Mucha gente que consume con gusto hamburguesas, embutidos, albóndigas, fiambres o milanesas no soportaría en su plato trozos de carne con restos de plumas o pelos. Ni hablar si llega con su cabeza, sus patas o sus ojos. La razón es sencilla: tales elementos hacen imposible pensar la carne como una cosa, distorsiona el engaño cosificador y altera la clasificación con la que pensamos la comida. En tal caso, se deja de verlo como una cosa, para verlo como lo que verdaderamente es: un cadáver.

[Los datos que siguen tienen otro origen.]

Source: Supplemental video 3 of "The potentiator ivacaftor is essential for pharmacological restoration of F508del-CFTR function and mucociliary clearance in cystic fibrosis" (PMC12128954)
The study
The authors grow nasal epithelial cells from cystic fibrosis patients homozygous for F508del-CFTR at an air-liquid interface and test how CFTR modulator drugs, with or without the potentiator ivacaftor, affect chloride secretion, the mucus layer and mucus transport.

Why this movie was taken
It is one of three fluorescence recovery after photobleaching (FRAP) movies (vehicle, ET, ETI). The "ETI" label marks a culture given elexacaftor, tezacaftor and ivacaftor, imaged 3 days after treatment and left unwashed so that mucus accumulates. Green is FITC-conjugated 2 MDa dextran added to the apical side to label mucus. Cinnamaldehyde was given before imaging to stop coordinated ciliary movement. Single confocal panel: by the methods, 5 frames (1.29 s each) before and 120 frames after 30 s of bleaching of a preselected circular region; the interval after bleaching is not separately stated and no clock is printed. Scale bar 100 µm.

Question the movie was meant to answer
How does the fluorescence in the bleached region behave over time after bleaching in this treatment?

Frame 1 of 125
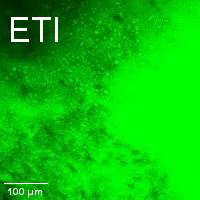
The apical surface of this F508del nasal epithelium carries an unwashed mucus gel, a water-swollen mesh of secreted mucins above ciliated cells. Normally, CFTR lets chloride and bicarbonate out of the cells, water follows, and the hydrated, unfolded mucins can be swept away by cilia. F508del-CFTR misfolds and rarely reaches the membrane; elexacaftor and tezacaftor help it fold and traffic, and ivacaftor increases its channel opening.

The FITC-dextran, at 2 MDa a coil tens of nanometres across, fills this layer and tests how freely large molecules move through it. Bleaching will destroy fluorescence in one spot, so any return must come from unbleached dextran moving in, faster if the mesh is loose and wet. Because cinnamaldehyde has stopped coordinated beating, ciliary stirring should contribute little.

Before the bleach, the dextran is spread unevenly: a broad, continuous pool borders a mottled region with bright grains and dark patches a few to tens of micrometres wide, and one corner is nearly empty. The patches are probably dextran-excluding mucus clumps, cells or debris, and the empty corner may simply lie outside the tilted optical plane. The pool appears saturated, which could hide small concentration differences. A single frame cannot yet show mobility.

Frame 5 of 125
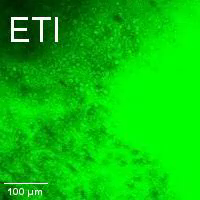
The mucus layer is holding still, with no visible bulk flow across the pre-bleach baseline of about 5 s. The dark patches and the border of the dextran-rich pool keep their positions, while only the fine grain flickers. In other airway cultures, coordinated cilia carry mucus at tens of micrometres per second or more, which would have displaced these landmarks clearly, so the stillness fits the cinnamaldehyde block. It does not rule out weak, uncoordinated beating.

A steady pattern does not mean that the dextran is immobile, because molecules can exchange without changing local concentration. In water, a 2 MDa dextran would diffuse roughly 10 µm in this time, so the small patches that stay dark are more likely places that exclude dextran than gaps it has yet to fill. The saturated pool could still conceal movement. No bleached region is visible yet, and overall fluorescence shows no clear loss from imaging itself, giving a stable baseline for judging recovery.

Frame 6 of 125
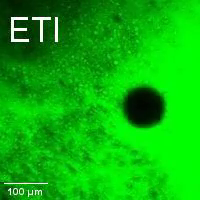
The bleaching laser has destroyed the FITC fluorescence in a disc roughly 95 µm across, inside the dextran-rich pool near its border. This isn't a hole in the mucus: the mucins and the now-dark dextran are presumably still there, so the disc is a zero point for watching unbleached dextran enter.

The disc is nearly black and round rather than drawn out, and distant landmarks have shifted by no more than about 3 µm over the 30 s bleach, so strong bulk flow is unlikely. Its edge fades mostly over about 15 µm, and grain now shows beside it where the pool looked uniform. Dextran exchange across the border during the bleach probably contributes, although stray laser light would also soften the rim, and saturation hides how far the depletion extends.

In water, this dextran should diffuse at about 7 µm²/s, derived from the brain estimate and tortuosity in [PMC5578736]. A disc this wide would then regain half its average signal in roughly a minute, and half its central signal in nearly two. Slower return would point to a mesh that hinders it, but no recovery can be judged yet.

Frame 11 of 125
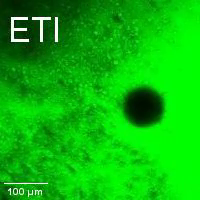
Unbleached dextran is beginning to move into the disc from the surrounding mucus, so at least some of these large molecules are mobile in the gel. The rim softens on all sides and the nearly black core narrows by several micrometres per side, while the centre lifts only barely. Reversal of FITC bleaching would brighten the disc evenly, so inward diffusion fits better. The faint central gain could also come from dextran above or below the focal plane.

The disc stays round and in place, and the surrounding patches hold position, again arguing against mucus flow or ciliary stirring.

If frames are still 1.29 s apart, about 6.5 s have passed, in which this dextran would spread roughly 10 µm in water. The small shift is therefore compatible with free or moderately hindered diffusion. Saturation clips the outer edge, and without the vehicle and ET movies the mobility cannot be credited to ETI.

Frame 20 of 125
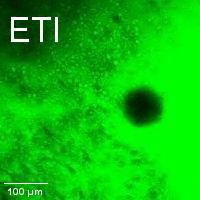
Unbleached dextran keeps diffusing into the disc, and the infilling is becoming slightly lopsided. The rim broadens into a wider gradient and the darkest core shrinks, with the gain strongest on the side facing the dextran-rich pool, so the core now sits slightly toward the mottled mucus. The richer pool probably supplies more unbleached dextran, its true concentration hidden by saturation; a locally looser mesh or a very slow creep of the gel could also contribute. The neighbouring patches hold position, which argues against drift of the whole layer.

The change is gradual, without a jump, and the centre remains close to black. If frames are 1.29 s apart, about 18 s have passed since the first post-bleach image, and in water this dextran would spread only some 15 µm, well short of the roughly 45 µm to the centre. A dark centre therefore does not yet show trapping, and a large immobile fraction cannot be judged this early.

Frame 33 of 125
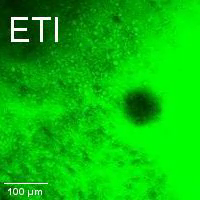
Unbleached dextran is now reaching the middle of the disc, so the mucus mesh lets at least some of these 2 MDa coils travel tens of micrometres. The core rises from nearly black to a dim, grainy signal, and the dark area shrinks gradually to roughly 85 µm, counting mucus dimmer than about 70% of the display range.

The lopsidedness grows: the pool-facing rim advances while the mottled-side rim barely moves, leaving the darkest part on the mottled side. Neighbouring grains and patches shift by only about a micrometre, too little to explain it, though the saturated pool has no landmarks to exclude local flow. A steeper supply from the pool remains the likeliest cause.

At 1.29 s per frame, about 35 s have passed. Free diffusion in water would restore only about a tenth of the signal at the centre by now. The displayed centre has regained about a fifth, but against a clipped starting level that makes recovery look too large, so no strong hindrance shows. Whether a fraction is immobile remains open.

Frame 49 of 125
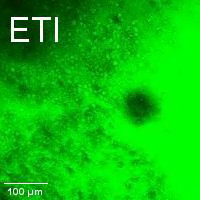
Unbleached dextran keeps diffusing into the disc, and the whole interior is now rising, not just the rim. The core is dim rather than near-black, the gradient around it is broader, and the dark area has shrunk to roughly 75 µm. The rise is gradual, and distant patches creep by only a micrometre or so, so exchange through an almost stationary mucus mesh still fits better than flow.

The pool-facing side remains ahead, leaving the darkest part toward the mottled mucus. Saturation may exaggerate this: where dextran is most concentrated, even a partial refill looks bright, so the mesh need not be looser there.

At 1.29 s per frame, about 55 s have passed. In water, the centre would have regained roughly a fifth to a quarter of its signal. The displayed core has regained about a third, but clipping makes recovery look more complete than it is, so some hindrance by mucins is still possible. With no plateau yet, an immobile fraction cannot be estimated.

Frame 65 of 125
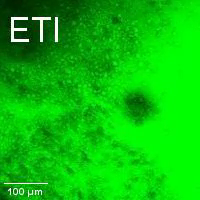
Unbleached dextran keeps mixing into the disc, which brightens throughout while its dark area goes on shrinking at about the same pace, to roughly 70 µm. The interior turns from dark to mid-level, as expected once diffusing molecules have reached the middle from all sides.

The mucus itself is barely carrying them. A bright grain inside the disc and a small dark notch on its rim supply local landmarks: they shift by only about a micrometre in this interval, in step with a slow creep of the surrounding mucus away from the pool. The darkest part lies about 15–20 µm off the disc's centre, so creep can explain only a small share of the lopsided refill. The grain is probably debris or mucus held in the mesh while dextran passes around it. The darkest part is now a band along the mottled side, where less dextran is available or mucus is denser.

At 1.29 s per frame, about 76 s have passed; free diffusion in water would restore roughly a third of the central signal. The displayed core shows about two-fifths, but clipping still flatters recovery. No plateau is evident.

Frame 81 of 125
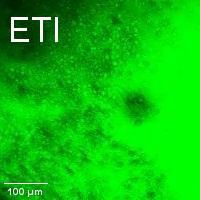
Unbleached dextran keeps entering the disc, but the refill is now gentler, as expected once the concentration difference driving diffusion has shrunk. The pool-facing half brightens most and its edge blends into the surroundings, cutting the dark area to roughly 60 µm, while the edge on the mottled side has hardly moved. The grain in the disc and the patches outside creep by only about a micrometre, so bulk flow still cannot account for the refill.

The dark band beneath the mottled-side edge is brightening steadily, at about two-thirds of the pool-facing half's rate. Dextran may be scarcer there, or denser mucins may slow its exchange; clipping on the pool side complicates the comparison. The rim notch now stands out as a dim patch as its surroundings refill, probably a small clump that excludes dextran.

At 1.29 s per frame, about 97 s have passed, when free diffusion in water would restore roughly two-fifths of the central signal. The displayed core, at about half, is not clearly slower than that. Recovery is still incomplete and rising, so slowing alone does not reveal an immobile fraction.

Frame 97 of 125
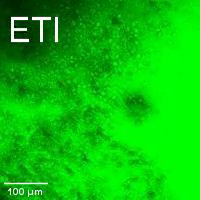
Unbleached dextran is still diffusing into the disc, gradually and without a jump, and both halves now brighten at about the same pace. The pool-facing half has reached a fairly bright level and its rim patch is fading into it, while the band under the mottled-side edge stays clearly darker. The remaining dark area is about 50 µm across.

The band is not stalling. From about 18 s after bleaching until now, its gain has stayed at a little over half that of the opposite side, so the two halves follow nearly the same time course at different heights. That fits a pool-facing side with more dextran, its true level hidden by saturation, better than a band with much slower exchange. Some local hindrance remains possible, because the gradient at the mottled-side rim is still fairly steep. Small bright grains stand out in the band, resembling the mottled region, which may extend beneath the disc and have been hidden by saturation before bleaching. The grains move only with the slow creep of the gel.

At 1.29 s per frame, about 117 s have passed, when free diffusion in water would restore roughly half the central signal. The displayed core shows about three-fifths, with clipping still flattering it, and no plateau is evident.

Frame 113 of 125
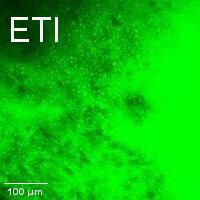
Dextran exchange continues throughout the disc, more slowly but clearly, over these 20 s or so. The pool-facing half and its rim patch blend further into the surroundings, and the band under the mottled-side edge brightens by a similar amount, about 4% of the display range and well above the frame-to-frame flicker. The remaining dark area is about 40 µm across. Grains and neighbouring patches shift by about a micrometre or less, the same slow creep as before and far too little to refill the disc.

The band is now about as dark as the darkest dextran-poor patches nearby. A patch this dark would have shown through the pool before bleaching, so exclusion alone cannot explain it: the band must still be below its starting level. Its steady gain points to unfinished recovery, with less local dextran or denser mucins as possible reasons for the lower level.

At 1.29 s per frame, about 138 s have passed, when free diffusion in water would restore a little over half the central signal. The displayed core has regained about two-thirds of a clipped starting level. A small immobile fraction in the band could still be present, but a region that is still filling cannot reveal it.

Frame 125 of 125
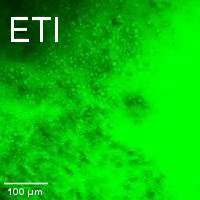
Dextran is still exchanging as the movie ends. Over the last 15 s or so the disc's centre gains about 5% of the display range and the dark band about 3%, while the pool-facing half, already close to the display ceiling, gains least. The grains and neighbouring patches move only with the slow creep of the gel.

At 1.29 s per frame, this is about 154 s after the first post-bleach image. The disc as a whole has regained about 84% of its displayed loss and its centre about 73%, by gradual inward spread. Saturation makes both figures upper limits. Much of the 2 MDa dextran is therefore mobile in this ETI-treated mucus, at a pace within about twofold of free diffusion in water, depending on how bright the clipped pool really was. The band remains darkest but is still filling, so neither a plateau nor an immobile fraction can be read.

Over the same frames, the vehicle disc regains only about 10% and the ET disc about 44%. Freer movement with ETI fits mucus hydrated by restored CFTR secretion, and in F508del bronchial cultures ETI roughly halved surface-liquid viscosity [PMC9569604]. One movie per treatment cannot exclude local variation in the mucus.

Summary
In F508del nasal epithelium, misfolded CFTR leaves airway mucus short of secreted anion and water. Elexacaftor and tezacaftor help CFTR reach the apical membrane, and ivacaftor opens it more, so secretion can hydrate the mucin mesh. Here 2 MDa FITC-dextran tests how freely large molecules move in that mesh after cinnamaldehyde has stopped coordinated cilia.

Before bleaching (frames 1–5), the layer was patchy and steady. Bleaching left a nearly black disc about 95 µm wide (frame 6). Counting 1.29 s per frame from there, unbleached dextran softened the rim by about 6 s (frame 11), lifted the core by 35–55 s (frames 33–49) and turned most of the disc mid-level by 97 s (frame 81). By 154 s (frame 125), the pool-facing half nearly matched its surroundings, while a band toward the mottled mucus was darker but still brightening. The mucus crept only a few micrometres meanwhile, so gradual infilling fits diffusion better than bulk transport.

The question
Fluorescence returns progressively, spreading inward from the rim as the core rises. The displayed disc regains half its loss by about 52 s and 84% by the end; its centre reaches half by about 90 s and 73% by the end, still rising. Frames 6 and 11 show the starting loss, 49 and 81 the steady gain, and 125 the remaining dark band. Much of the dextran in this ETI-treated mucus is therefore mobile, at a pace within about twofold of free diffusion in water.

The movie answers the question clearly in direction, but only partly in amount. Display saturation hides the true starting level, so these percentages are upper limits and the half-times are too short; the frame interval is assumed, and no plateau gives a mobile fraction. In the companion movies, the vehicle disc regains only about 10% and the ET disc about 44% over the same frames. That order supports freer mobility with ETI, though each treatment is represented by one field.

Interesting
1. The band on the mottled side stays darker than the rest of the disc, but gains in near-constant proportion to the opposite side, at a little over half its height (frames 20–97), and keeps rising to the end. Less local dextran is the simpler reading; denser mucins could still slow exchange somewhat. Confidence is high for the parallel rise, low for the cause. Repeated FRAP in pool and mottled areas, with unsaturated detection and MUC5AC/MUC5B staining, would separate these.

2. Bright grains appear within the initially black disc (one by frame 49, several by 125) and move only with the gel's slow creep. Dextran may bind to mucus clumps, debris or cell surfaces and exchange there. Focus change or autofluorescence could contribute. Confidence is moderate for the grains, low for binding. Single-grain FRAP, z-stacks and dextran-free controls would test this.

3. The mottled mucus creeps away from the pool, by about 3–7 µm after bleaching and up to about 10 µm over the whole movie, unevenly across the field; the vehicle and ET fields move by at most about 2–3 µm. Slow gel deformation, leftover ciliary activity or focus drift could cause it. Confidence is high for the displacement, low for the cause. The creep is far smaller than the roughly 25 µm offset of the last dark area from the disc's centre, so it does not explain the lopsided refill. Tracking embedded beads with a fixed reference, alongside ciliary imaging, would tell.

Claro que las clasificaciones alimentarias, que el centenario Lévi-Strauss veía como buenas para pensar, no sólo atañen a la carne. Llamar a las cosas por su nombre nos puede meter en problemas. Retomando un viejo chiste de Harris, si al yogurt lo percibiéramos como una secreción glandular sembrada de bacterias, a los champiñones como organismos micóticos parasitarios, a la sal como piedra molida y al caviar como óvulos de un bicho escualiforme, no sólo le daríamos una nueva dimensión a nuestra naturaleza omnívora, sino que pensaríamos dos veces antes de llevarnos a la boca estos alimentos y tres en pagar por ellos lo que nos cobran.